Chi Herculis

Observation data Epoch J2000.0 Equinox J2000.0 (ICRS)
- Constellation: Hercules
- Right ascension: 15^{h} 52^{m} 40.54105^{s}
- Declination: +42° 27′ 05.4629″
- Apparent magnitude (V): 4.59

Characteristics
- Spectral type: G0V Fe-0.8 CH-0.5
- U−B color index: +0.01
- B−V color index: +0.57

Astrometry
- Radial velocity (R_{v}): −55.99±0.12 km/s
- Proper motion (μ): RA: +448.839 mas/yr Dec.: +629.541 mas/yr
- Parallax (π): 62.0928±0.0807 mas
- Distance: 52.53 ± 0.07 ly (16.10 ± 0.02 pc)
- Absolute magnitude (M_{V}): +3.59

Orbit
- Period (P): 51.2865±0.4082 d
- Semi-major axis (a): 0.96±0.58″
- Eccentricity (e): 0.0000
- Inclination (i): 131.68±27.61°
- Longitude of the node (Ω): 51.69±37.96°
- Periastron epoch (T): 48349.0039±4.4425
- Argument of periastron (ω) (secondary): 0.00°

Details
- Mass: 0.94±0.03 M_{☉}
- Radius: 1.79+0.04 −0.03 R_{☉}
- Luminosity: 3.30±0.18 L_{☉}
- Surface gravity (log g): 4.060±0.040 cgs
- Temperature: 5,813+49 −56 K
- Metallicity [Fe/H]: −0.45 dex
- Rotational velocity (v sin i): 2.4 km/s
- Age: 9.18+0.65 −0.55 Gyr
- Other designations: χ Her, 1 Her, BD+42°2648, FK5 1166, GJ 602, HD 142373, HIP 77760, HR 5914, SAO 45772, WDS J16254+1402AB

Database references
- SIMBAD: data

= Chi Herculis =

Sun-like star in the constellation Hercules

Chi Herculis, Latinized from χ Herculis, is a Sun-like star in the northern constellation of Hercules. Based upon an annual parallax shift of 62.1 mas as seen from Earth, it is located 52.5 light years from the Sun. The star is faintly visible to the naked eye with an apparent visual magnitude of 4.59. It has a relatively high proper motion, showing a transverse movement of 0.769 arc seconds per year and is drifting closer to the Sun with a radial velocity of −56 km/s.

This is a suspected binary star system for which orbital elements have been published, listing a circular orbit with period of 51.3 days. However, sources do not confirm this and so the binarity remains in doubt. The observable component is a G-type main sequence star with a stellar classification of G0V Fe-0.8 CH-0.5, indicating abnormal deficiencies in iron and the CH molecule. The surface magnetic activity for this star is distinctly lower than the typical level for regular stars, and hence it is considered a good candidate for being in a Maunder minimum phase.

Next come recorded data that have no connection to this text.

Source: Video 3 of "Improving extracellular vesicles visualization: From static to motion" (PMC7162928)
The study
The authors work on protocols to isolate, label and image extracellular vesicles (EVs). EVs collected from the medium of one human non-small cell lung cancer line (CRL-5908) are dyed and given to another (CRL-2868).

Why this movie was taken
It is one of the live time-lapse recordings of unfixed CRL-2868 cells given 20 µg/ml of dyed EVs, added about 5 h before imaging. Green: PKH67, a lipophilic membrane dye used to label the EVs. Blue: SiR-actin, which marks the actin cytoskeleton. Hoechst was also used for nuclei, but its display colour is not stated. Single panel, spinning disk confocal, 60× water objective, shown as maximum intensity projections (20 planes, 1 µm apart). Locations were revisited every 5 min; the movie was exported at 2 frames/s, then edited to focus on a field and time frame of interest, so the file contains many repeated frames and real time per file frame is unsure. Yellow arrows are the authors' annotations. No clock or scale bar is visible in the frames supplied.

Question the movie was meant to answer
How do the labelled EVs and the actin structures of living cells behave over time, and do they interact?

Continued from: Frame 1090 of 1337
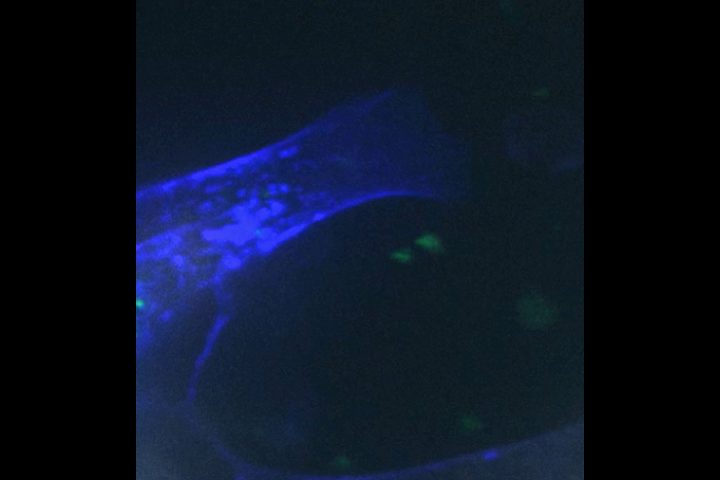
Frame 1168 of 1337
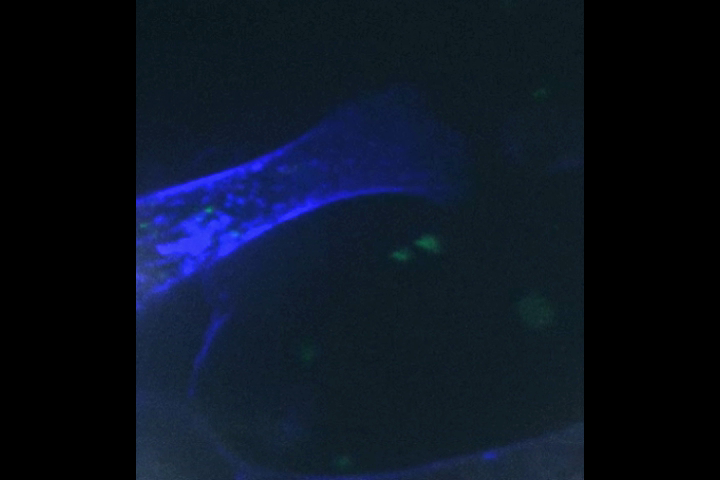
The neighbouring cell keeps drawing its body rearward through a narrowing trunk while its front stays spread, probably because front adhesions hold against actomyosin contraction. The large actin-positive blob and nearby puncta shift back again, and the lower margin pulls up. The sheet's actin dims and the fine line to its upper corner is lost, so tension or actin there may be falling, though defocus could contribute.

Two PKH67 spots beside the blob do not simply follow it. At the last step one lies slightly farther forward, while the other lies farther back against the lower cable, as the blob edges rearward. If these are the same spots, their opposite movements favour motor-driven endosomes over bulk carriage, but do not prove uptake.

The neck fades as the stalk's upper end stays put, so the stalk is probably anchored independently. That weakens my idea of membrane being drawn out. Outside, the bright pair stays fixed, while one patch near the recipient's cortex disappears and another appears in the gap, consistent with drift.

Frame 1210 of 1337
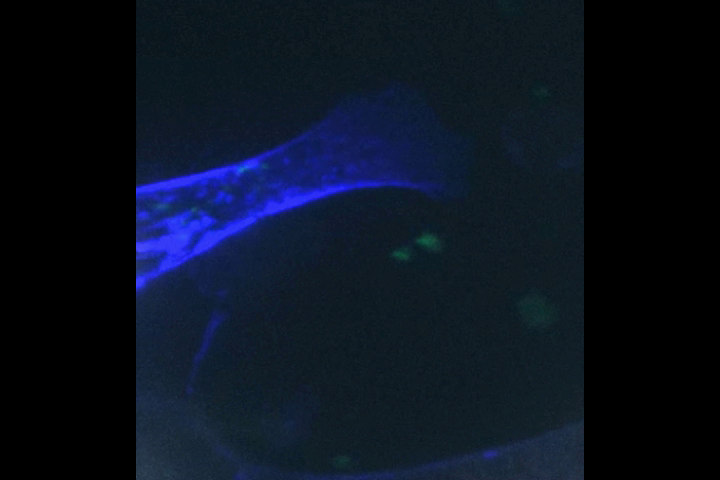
The neighbouring cell continues to draw its body rearward and narrow its trunk, probably by actomyosin contraction against a front that still holds. The actin-positive blob and puncta step back, the lower margin lifts, and its cable looks thicker farther forward, as bundling under tension would produce.

One PKH67 spot stays beside the retreating blob, which suits cargo carried with the body. At the second step the spot by the lower cable is gone and a streak lies along the upper bundle, with a fainter piece ahead. It could be that spot crossing forward, a faint forward spot moving back, or a new arrival. Its alignment suggests a tubular endosome or movement along cytoskeletal tracks, but projection cannot prove actin contact or uptake.

As the trunk lifts, a faint rounded outline appears above the stalk, so the neck I described was probably the rim of the old tethered body. The stalk's actin dims. Outside, the gap patch vanishes, consistent with drift, while the bright pair stays fixed.

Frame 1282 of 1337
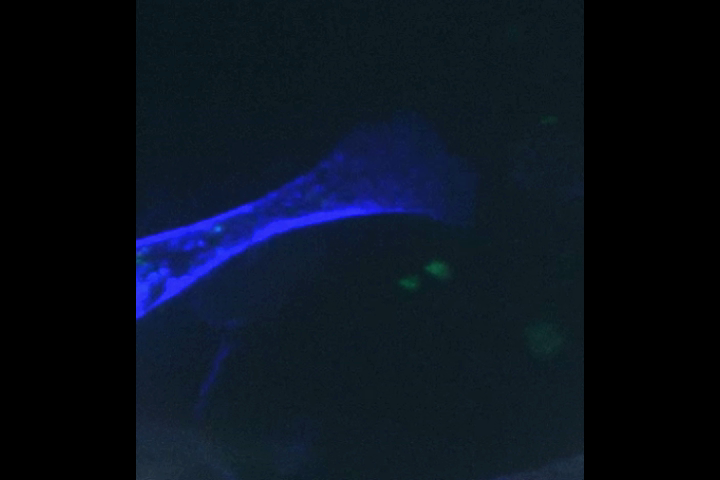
The neighbouring cell keeps drawing its contents rearward and is squeezing its trunk thinner, with the mid-trunk losing about a third of its width, probably as actomyosin contraction empties a protrusion whose front still adheres. Allowing for a late field jump shared by the outside pair and the stalk, the upper margin moves inward and the blob slips back, while the sheet's outline barely changes. The upper bundle's smooth forward stretch gives way to a row of actin puncta, probably through disassembly or lost tension, whereas the lower cable stays thick, perhaps now bearing more of the load.

The PKH67 streak on the upper bundle is gone. A compact spot lies slightly farther forward and off the bundle, then steps back, first a little and then much farther, into mid-trunk, and barely moves as the margin closes toward it. If this is the same material, leaving the bundle and travelling rearward before a pause fits an endosome, but projection cannot prove uptake. The spots around the blob leave view with it.

The tethered body's outline briefly sharpens as the stalk dims. The recipient's cortex leaves view mainly through the field jump.

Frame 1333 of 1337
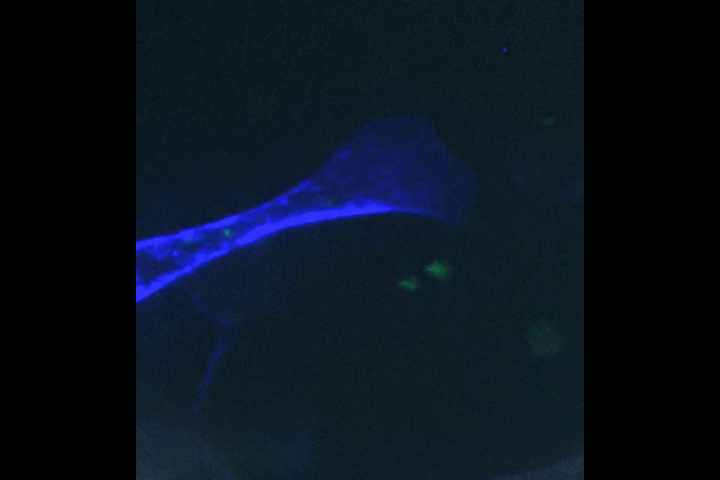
The neighbouring cell continues to empty and thin its trunk: toward the rear mainly the lower margin lifts, while nearer the sheet the upper margin sinks inward. The large blob has left view and the remaining actin puncta slip rearward, while the sheet stays spread. This still fits actomyosin contraction against front adhesions. Late in the interval the sheet's leading outline becomes smoother, probably a small lamellipodial adjustment.

The PKH67 spot in mid-trunk first lies slightly farther forward, then steps back a little toward the lower cable. If it is the same cluster, its forward step against the retreating puncta suggests an endosome on motors more than passive carriage, and its pause was short. It also separates from an actin-positive punctum it had overlapped, so that overlap was not lasting binding. Uptake remains unproven.

Outside, extra labelled material beside one member of the bright pair comes and goes, consistent with drift. The tethered body's rim reappears as the trunk lifts, supporting its identity as an older structure.

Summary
The system pairs extracellular PKH67-labelled EV material with lung cancer cells whose actin builds tethers, bundles and a migrating protrusion. Each image persists for about 21 file frames, giving 63 distinct images; if each is one 5 min visit, the movie spans roughly 5 h.

Early on (frames 1–337), the first cell holds a tense cortex and thin tethers. One tether retracts by frame 130, while labelled patches mostly stay put or come and go. From frame 217 a neighbouring cell enters. It spreads a sheet by about frame 409, probably by actin assembly at its front, and gathers bundles into a thick cable by 595–661. Its nucleus, seen as a probable Hoechst glow, enters the protrusion's base from about 616, and the body behind it, crowded with PKH67 spots, moves in around 766–940. The nucleus turns back at about 961–982 and leaves view by 1216. From 1024 to the end the trunk thins to under half its width near the edge of view while the front stays spread, probably through actomyosin contraction against front adhesions. The bright outside PKH67 pair, complete by frame 103, stays nearly fixed except at 832–874, when its members close up as the sheet's corner reaches them and then separate again. The pair's signal falls by more than half without moving away, so dimming of labelled material here need not mean degradation.

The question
The movie answers it partly. It clearly shows two kinds of behaviour: outside patches that sit still or drift in and out, and spots in or on the neighbouring cell that move and rearrange with it (frames 832–1090). Actin is plainly dynamic. Interaction is only suggested. A cluster overlaps a bundle tip (337), the marked patch may step inward over the sheet (424–451), and two marked patches near the front may do so again (874–895). Compact spots over the sheet go both ways: outward (340–382, 532–574) by far more than the margin advances, inward (640–682), then outward again (703). If these are single clusters, neither retrograde flow nor passive carriage explains them, and motor-driven endosomes would. Later spots also move against the retreating puncta (1168, 1333). However, 5 min gaps hide identities, and projection cannot prove contact or uptake. The first cell's retracting tether captured nothing visible (130).

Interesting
1. The neighbour's front stays spread while its nucleus and body withdraw (1024–1333), so front adhesion may be uncoupled from rear contraction, perhaps during a failed turn. The behaviour is clear, the mechanism a guess. Image paxillin and myosin II, then inhibit ROCK or cut the cable with a laser.

2. Rounded bodies with actin rims stay tethered from frame 1, and one rim reappears by 1333. They are more than half as wide as the neighbour's nucleus, probably too large for migrasomes, which reach about 3 µm (PMC9817827), so large blebs or cell fragments are likelier. Their persistence is fairly sure, their identity not. Test with annexin V, TSPAN4 and electron microscopy, and track their origin from earlier times.

3. PKH67 spots crowd among SiR-actin puncta behind the probable nucleus (832–1024). These could be actin on endosomes, or SiR dye trapped in lysosomes. The overlap is clear in projection, its meaning uncertain. Compare with LifeAct and LAMP1 in single planes, add a dye-only control, and quench surface PKH67 to test uptake.

Chi Herculis is an older star with an estimated age of 7.4 billion years and is spinning with a projected rotational velocity of 2.4. It has 0.94 times the mass of the Sun and 1.79 times the Sun's radius. The star's photosphere is radiating 3.3 times the Sun's luminosity at an effective temperature of 5,813 K. Chi Herculis has been examined for the presence of an infrared excess that could indicate an orbiting debris disk, but none was found. The low metal content and a relatively high velocity of 80 kilometers per second suggest that the star is a visitor from another part of the Galaxy, and is just moving through the local neighborhood.